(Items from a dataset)
· · ·

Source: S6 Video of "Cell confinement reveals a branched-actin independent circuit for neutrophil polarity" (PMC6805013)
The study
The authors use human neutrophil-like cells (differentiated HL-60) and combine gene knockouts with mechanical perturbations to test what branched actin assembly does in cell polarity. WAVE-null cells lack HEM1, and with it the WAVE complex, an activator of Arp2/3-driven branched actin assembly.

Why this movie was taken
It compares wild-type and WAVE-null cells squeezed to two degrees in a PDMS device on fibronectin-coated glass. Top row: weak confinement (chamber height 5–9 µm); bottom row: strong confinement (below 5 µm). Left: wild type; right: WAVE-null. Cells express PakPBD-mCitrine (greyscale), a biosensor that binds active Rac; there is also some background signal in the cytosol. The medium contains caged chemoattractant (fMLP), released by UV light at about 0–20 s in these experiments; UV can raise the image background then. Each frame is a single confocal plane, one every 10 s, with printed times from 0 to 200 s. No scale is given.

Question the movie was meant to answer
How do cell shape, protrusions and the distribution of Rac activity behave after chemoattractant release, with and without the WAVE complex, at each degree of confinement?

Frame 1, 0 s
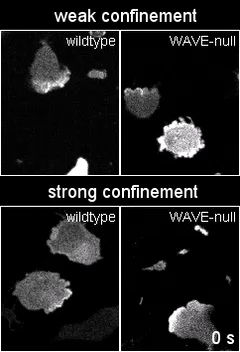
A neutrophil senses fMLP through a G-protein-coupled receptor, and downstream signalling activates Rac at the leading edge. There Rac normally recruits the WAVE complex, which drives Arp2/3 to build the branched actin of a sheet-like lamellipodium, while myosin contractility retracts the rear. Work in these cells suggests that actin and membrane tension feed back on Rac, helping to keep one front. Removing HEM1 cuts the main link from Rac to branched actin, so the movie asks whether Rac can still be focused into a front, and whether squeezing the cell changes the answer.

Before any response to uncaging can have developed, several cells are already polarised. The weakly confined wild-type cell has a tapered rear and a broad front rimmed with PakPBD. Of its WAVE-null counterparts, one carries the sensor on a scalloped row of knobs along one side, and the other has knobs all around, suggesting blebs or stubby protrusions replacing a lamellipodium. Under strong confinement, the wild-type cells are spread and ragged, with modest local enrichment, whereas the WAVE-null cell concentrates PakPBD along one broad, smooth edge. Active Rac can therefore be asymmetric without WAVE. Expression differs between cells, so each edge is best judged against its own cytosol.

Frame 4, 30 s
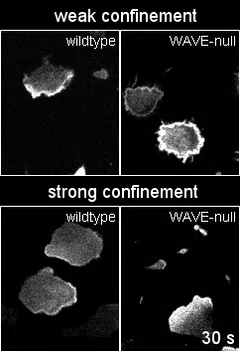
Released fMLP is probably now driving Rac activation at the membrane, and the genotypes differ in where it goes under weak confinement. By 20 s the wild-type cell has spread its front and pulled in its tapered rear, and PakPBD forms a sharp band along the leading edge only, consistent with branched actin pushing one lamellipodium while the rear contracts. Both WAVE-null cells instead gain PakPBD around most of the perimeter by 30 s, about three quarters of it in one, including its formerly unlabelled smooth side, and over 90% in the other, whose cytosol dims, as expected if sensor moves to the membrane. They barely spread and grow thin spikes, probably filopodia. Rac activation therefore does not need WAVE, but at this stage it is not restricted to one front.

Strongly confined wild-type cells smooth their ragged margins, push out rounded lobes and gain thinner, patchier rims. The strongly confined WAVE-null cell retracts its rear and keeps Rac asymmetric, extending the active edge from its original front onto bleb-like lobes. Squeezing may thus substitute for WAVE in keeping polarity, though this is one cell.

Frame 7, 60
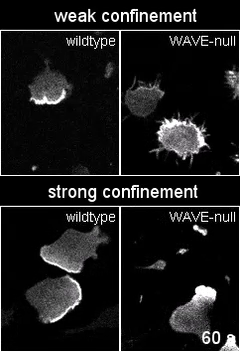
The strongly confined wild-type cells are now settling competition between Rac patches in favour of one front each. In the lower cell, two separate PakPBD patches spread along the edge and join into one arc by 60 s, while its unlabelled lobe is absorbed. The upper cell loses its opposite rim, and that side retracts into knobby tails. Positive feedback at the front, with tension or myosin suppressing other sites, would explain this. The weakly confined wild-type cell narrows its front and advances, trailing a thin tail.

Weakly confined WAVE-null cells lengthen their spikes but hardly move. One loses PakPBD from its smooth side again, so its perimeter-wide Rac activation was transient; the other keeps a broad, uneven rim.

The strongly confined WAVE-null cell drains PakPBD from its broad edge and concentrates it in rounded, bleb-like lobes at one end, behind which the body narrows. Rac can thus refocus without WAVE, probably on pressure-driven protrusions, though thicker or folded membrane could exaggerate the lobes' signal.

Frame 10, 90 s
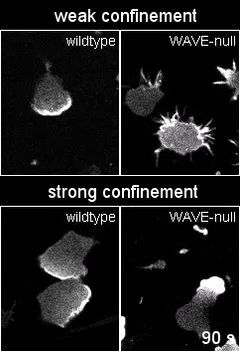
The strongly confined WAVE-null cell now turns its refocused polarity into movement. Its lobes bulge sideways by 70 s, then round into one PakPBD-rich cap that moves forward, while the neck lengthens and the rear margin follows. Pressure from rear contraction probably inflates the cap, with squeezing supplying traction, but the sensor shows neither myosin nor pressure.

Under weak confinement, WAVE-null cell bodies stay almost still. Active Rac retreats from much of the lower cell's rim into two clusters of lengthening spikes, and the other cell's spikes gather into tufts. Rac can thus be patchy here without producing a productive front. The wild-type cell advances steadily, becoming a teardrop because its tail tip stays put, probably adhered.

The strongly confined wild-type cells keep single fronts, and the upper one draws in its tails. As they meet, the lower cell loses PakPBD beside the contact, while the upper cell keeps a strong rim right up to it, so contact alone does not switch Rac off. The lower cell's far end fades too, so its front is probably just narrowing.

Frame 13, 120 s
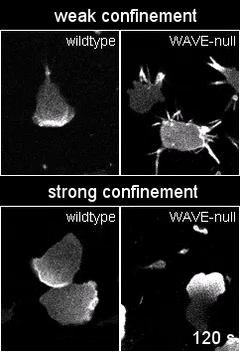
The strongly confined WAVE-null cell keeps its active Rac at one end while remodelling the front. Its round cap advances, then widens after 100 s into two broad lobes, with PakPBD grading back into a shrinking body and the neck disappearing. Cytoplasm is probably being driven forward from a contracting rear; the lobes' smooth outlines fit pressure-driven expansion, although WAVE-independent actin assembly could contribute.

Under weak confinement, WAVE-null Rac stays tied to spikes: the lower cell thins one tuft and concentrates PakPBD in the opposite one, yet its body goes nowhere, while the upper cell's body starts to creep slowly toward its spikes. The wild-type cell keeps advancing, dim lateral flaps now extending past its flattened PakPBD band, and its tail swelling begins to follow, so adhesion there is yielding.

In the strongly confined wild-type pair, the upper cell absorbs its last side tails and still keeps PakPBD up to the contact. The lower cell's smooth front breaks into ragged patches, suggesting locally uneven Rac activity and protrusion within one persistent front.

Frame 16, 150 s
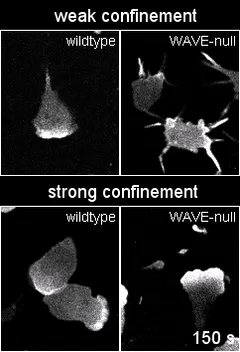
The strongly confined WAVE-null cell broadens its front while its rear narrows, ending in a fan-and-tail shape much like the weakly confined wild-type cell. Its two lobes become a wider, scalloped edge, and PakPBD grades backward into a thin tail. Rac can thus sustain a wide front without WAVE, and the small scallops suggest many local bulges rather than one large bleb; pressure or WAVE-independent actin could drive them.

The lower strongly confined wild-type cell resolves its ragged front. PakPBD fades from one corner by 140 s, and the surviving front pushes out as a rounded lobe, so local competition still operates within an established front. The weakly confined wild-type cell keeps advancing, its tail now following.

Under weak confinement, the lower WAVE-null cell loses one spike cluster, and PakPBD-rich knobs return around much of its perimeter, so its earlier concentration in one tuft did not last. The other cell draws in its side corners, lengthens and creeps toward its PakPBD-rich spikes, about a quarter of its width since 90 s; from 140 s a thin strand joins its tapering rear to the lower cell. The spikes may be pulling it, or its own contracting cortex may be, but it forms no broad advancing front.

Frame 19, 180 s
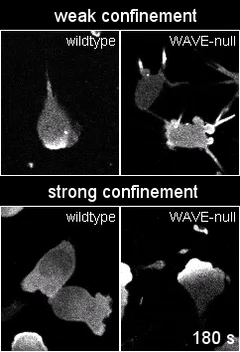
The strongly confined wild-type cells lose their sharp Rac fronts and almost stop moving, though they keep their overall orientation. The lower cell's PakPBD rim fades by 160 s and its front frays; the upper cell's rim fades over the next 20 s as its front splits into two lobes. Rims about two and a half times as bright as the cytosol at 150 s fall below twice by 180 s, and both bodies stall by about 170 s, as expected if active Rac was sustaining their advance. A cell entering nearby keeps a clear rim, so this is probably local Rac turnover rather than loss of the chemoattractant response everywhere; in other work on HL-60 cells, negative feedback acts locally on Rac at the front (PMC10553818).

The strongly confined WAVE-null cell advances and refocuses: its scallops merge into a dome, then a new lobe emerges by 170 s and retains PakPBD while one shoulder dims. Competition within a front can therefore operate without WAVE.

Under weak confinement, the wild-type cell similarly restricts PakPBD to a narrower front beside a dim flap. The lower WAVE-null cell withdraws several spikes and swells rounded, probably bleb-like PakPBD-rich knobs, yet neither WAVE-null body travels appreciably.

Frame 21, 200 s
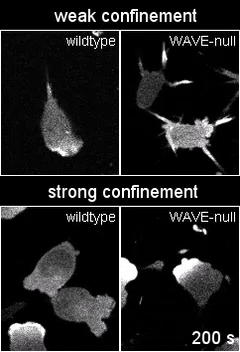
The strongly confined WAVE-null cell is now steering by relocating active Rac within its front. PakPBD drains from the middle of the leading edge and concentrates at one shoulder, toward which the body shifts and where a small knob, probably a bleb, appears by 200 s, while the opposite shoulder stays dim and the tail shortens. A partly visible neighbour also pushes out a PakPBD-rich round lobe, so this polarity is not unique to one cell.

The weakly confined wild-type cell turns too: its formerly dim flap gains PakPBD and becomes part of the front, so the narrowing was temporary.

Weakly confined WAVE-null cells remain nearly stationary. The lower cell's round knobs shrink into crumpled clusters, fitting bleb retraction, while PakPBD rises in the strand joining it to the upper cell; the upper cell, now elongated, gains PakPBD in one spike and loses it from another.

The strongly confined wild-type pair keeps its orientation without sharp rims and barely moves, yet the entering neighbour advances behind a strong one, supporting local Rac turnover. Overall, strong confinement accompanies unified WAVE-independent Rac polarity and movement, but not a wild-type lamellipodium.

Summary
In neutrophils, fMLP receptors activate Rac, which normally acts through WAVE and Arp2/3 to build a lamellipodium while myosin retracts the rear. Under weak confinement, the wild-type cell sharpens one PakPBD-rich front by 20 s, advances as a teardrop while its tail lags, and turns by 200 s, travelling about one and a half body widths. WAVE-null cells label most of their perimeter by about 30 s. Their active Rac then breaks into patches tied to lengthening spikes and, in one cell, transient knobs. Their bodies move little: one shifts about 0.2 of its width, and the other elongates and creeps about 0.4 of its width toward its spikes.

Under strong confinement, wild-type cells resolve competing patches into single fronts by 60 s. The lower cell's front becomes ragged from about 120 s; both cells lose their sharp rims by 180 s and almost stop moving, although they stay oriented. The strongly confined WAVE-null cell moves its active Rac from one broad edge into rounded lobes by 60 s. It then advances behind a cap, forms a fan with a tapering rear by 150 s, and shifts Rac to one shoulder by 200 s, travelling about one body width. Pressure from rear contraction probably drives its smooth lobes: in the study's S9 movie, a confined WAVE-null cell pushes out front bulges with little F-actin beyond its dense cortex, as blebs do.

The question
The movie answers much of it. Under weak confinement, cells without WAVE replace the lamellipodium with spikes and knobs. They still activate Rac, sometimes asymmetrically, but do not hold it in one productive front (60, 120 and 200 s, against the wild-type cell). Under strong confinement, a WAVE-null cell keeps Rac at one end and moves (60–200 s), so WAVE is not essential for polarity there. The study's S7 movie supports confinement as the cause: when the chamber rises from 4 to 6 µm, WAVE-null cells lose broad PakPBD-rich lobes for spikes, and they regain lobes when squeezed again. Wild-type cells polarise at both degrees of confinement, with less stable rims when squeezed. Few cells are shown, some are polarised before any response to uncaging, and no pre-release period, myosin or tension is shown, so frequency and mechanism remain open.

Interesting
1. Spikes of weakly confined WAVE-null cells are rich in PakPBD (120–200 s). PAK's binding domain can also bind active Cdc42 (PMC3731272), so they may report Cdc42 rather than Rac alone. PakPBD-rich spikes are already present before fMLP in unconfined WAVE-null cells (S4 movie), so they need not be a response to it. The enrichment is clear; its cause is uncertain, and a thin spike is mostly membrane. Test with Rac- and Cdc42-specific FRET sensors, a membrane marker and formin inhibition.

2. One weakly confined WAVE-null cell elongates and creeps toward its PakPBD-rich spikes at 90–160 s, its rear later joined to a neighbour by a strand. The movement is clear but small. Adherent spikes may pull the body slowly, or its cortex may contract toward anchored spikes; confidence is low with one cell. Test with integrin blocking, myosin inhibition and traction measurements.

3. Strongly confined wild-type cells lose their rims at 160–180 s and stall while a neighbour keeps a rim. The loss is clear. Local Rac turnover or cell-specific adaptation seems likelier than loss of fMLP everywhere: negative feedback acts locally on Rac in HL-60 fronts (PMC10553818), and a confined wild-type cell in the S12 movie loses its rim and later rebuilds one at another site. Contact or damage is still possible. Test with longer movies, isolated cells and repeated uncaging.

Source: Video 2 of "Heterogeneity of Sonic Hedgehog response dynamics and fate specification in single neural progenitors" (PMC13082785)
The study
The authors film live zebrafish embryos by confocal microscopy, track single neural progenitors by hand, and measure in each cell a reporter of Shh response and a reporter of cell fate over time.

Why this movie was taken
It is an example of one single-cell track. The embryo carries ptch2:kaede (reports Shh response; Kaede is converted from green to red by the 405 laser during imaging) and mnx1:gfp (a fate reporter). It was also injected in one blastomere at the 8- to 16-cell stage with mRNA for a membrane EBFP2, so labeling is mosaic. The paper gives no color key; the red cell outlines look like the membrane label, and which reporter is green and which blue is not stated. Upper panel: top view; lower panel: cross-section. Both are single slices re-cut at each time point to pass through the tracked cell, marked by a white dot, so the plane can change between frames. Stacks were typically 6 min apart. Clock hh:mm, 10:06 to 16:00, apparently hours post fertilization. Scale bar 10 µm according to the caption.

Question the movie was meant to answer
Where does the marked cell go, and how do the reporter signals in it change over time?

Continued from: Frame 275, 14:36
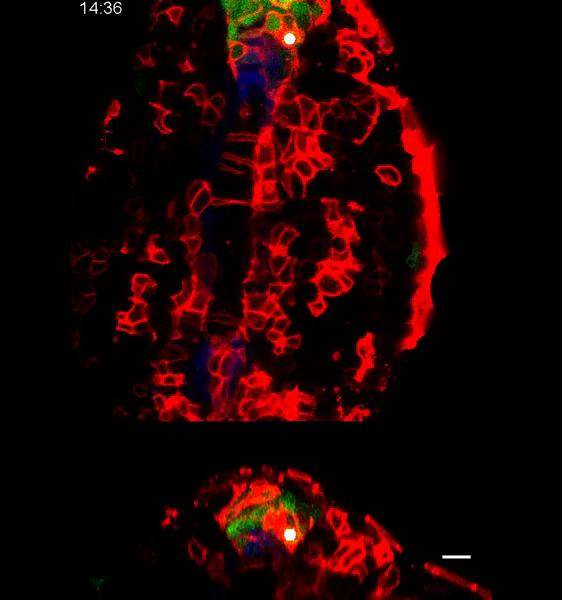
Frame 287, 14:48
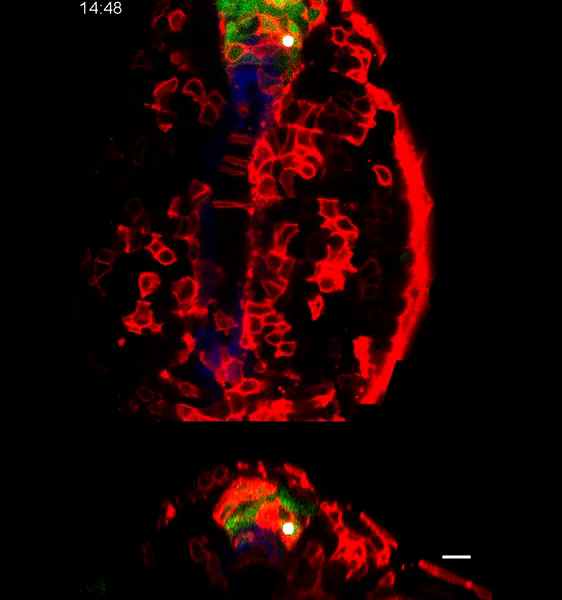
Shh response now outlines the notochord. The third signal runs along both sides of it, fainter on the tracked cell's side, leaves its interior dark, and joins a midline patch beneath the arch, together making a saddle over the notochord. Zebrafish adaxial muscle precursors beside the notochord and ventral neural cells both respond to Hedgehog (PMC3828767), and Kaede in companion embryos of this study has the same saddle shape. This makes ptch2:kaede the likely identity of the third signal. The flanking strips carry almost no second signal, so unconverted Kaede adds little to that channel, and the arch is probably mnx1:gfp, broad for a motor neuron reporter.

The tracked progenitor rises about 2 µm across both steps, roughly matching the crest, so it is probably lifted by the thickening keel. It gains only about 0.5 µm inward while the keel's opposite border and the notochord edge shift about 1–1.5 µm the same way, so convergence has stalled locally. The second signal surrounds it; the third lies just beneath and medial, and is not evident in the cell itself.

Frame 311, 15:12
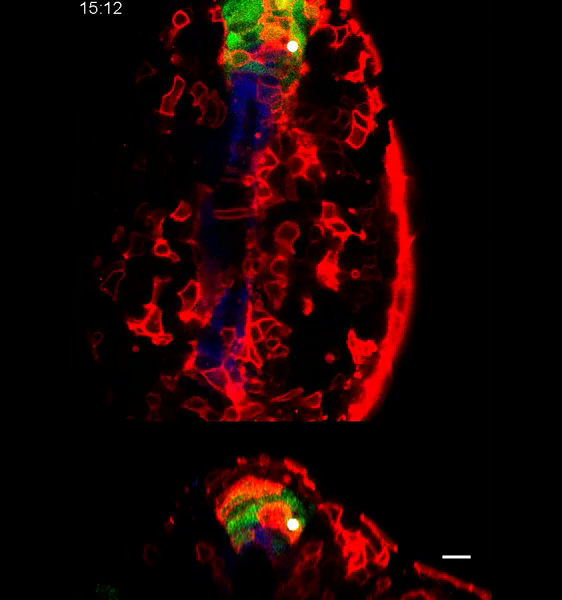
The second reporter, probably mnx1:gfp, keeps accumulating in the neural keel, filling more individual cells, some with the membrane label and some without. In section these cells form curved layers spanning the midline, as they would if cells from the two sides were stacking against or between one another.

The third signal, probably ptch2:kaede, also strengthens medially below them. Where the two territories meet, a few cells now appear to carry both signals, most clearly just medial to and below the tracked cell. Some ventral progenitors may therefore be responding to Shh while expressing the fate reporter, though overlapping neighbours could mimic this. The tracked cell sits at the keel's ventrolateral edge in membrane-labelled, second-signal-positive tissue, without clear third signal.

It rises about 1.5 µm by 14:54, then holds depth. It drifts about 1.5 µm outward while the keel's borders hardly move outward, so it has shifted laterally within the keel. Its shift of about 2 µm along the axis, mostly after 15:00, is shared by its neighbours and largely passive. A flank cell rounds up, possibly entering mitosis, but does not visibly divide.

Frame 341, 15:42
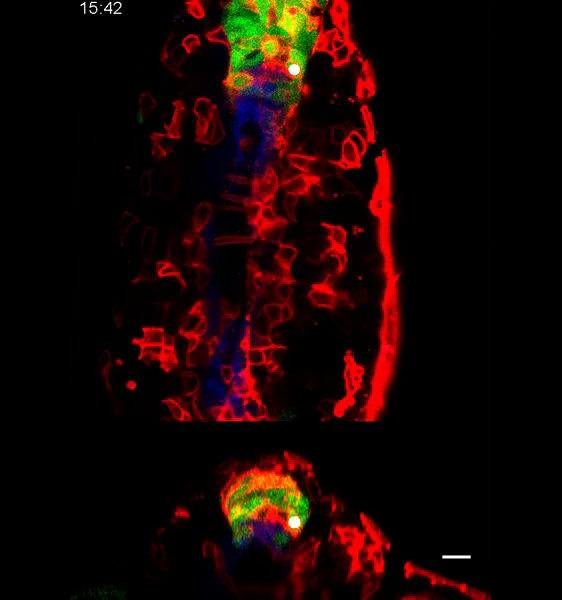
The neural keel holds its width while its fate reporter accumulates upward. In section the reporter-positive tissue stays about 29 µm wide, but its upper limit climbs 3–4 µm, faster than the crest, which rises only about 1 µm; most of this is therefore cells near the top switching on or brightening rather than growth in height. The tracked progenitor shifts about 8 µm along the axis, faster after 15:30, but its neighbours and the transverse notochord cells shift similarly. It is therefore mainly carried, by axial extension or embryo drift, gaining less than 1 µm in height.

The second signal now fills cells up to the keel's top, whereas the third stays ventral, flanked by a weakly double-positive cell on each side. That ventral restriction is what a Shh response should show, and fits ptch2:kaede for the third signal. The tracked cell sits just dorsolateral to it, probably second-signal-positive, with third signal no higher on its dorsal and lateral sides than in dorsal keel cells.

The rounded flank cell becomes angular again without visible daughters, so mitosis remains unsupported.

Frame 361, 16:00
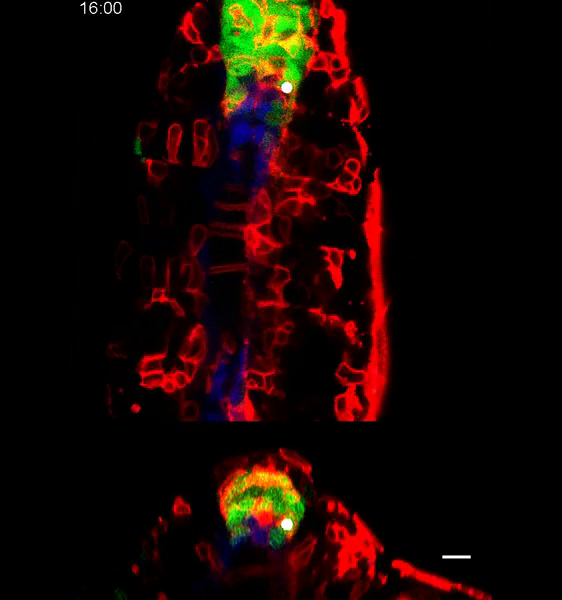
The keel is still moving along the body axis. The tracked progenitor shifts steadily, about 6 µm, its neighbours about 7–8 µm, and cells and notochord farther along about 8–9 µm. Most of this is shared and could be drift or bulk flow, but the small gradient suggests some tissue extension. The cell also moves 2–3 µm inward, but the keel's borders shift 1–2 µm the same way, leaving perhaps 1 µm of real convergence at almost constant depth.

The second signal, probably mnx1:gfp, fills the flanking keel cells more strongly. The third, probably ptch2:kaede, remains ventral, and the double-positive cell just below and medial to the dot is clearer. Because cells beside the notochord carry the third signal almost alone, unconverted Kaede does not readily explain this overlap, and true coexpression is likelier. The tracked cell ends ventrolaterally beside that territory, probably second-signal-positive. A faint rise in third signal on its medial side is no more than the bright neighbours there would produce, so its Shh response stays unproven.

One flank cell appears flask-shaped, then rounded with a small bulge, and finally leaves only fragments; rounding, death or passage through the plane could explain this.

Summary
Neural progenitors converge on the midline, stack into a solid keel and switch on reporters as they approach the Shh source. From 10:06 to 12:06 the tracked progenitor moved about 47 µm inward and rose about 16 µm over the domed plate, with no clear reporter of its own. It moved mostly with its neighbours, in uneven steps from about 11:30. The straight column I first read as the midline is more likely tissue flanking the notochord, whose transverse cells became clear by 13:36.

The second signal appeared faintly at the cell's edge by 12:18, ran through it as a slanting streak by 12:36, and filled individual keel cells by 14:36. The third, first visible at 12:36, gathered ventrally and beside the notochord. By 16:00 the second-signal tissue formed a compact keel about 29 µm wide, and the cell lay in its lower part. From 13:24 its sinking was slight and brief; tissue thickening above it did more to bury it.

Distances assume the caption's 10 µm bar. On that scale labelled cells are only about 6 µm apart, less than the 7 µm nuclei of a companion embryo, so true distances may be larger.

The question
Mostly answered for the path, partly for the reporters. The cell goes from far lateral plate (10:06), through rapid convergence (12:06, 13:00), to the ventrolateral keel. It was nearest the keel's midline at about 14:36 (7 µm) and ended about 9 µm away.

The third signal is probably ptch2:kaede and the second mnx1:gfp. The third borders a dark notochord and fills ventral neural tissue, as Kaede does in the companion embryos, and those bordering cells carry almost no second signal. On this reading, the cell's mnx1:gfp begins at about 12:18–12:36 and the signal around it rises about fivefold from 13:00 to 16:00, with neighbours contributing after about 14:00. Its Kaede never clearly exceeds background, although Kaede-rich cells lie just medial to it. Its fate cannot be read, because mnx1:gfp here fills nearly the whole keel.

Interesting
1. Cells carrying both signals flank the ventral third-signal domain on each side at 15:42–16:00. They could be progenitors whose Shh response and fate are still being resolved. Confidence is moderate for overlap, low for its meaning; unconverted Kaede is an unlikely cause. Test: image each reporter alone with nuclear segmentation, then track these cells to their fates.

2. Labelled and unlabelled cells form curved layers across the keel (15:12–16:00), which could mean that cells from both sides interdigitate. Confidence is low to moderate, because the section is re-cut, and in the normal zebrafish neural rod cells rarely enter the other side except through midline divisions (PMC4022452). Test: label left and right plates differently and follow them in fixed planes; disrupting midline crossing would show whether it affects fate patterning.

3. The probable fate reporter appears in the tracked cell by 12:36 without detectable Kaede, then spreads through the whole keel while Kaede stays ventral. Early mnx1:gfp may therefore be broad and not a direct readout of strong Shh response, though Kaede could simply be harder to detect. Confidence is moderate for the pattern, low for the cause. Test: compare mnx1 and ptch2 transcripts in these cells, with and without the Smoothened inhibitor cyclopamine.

· · ·

## PROMPT
Please copy out from the data above, without any picture, exactly the lines running from the one that holds "Frame 10, 90 s" through the one that holds "The strongly confined WAVE-null cell now", and nothing beyond them.

## ANSWER TO THIS EXERCISE
Frame 10, 90 s
The strongly confined WAVE-null cell now turns its refocused polarity into movement. Its lobes bulge sideways by 70 s, then round into one PakPBD-rich cap that moves forward, while the neck lengthens and the rear margin follows. Pressure from rear contraction probably inflates the cap, with squeezing supplying traction, but the sensor shows neither myosin nor pressure.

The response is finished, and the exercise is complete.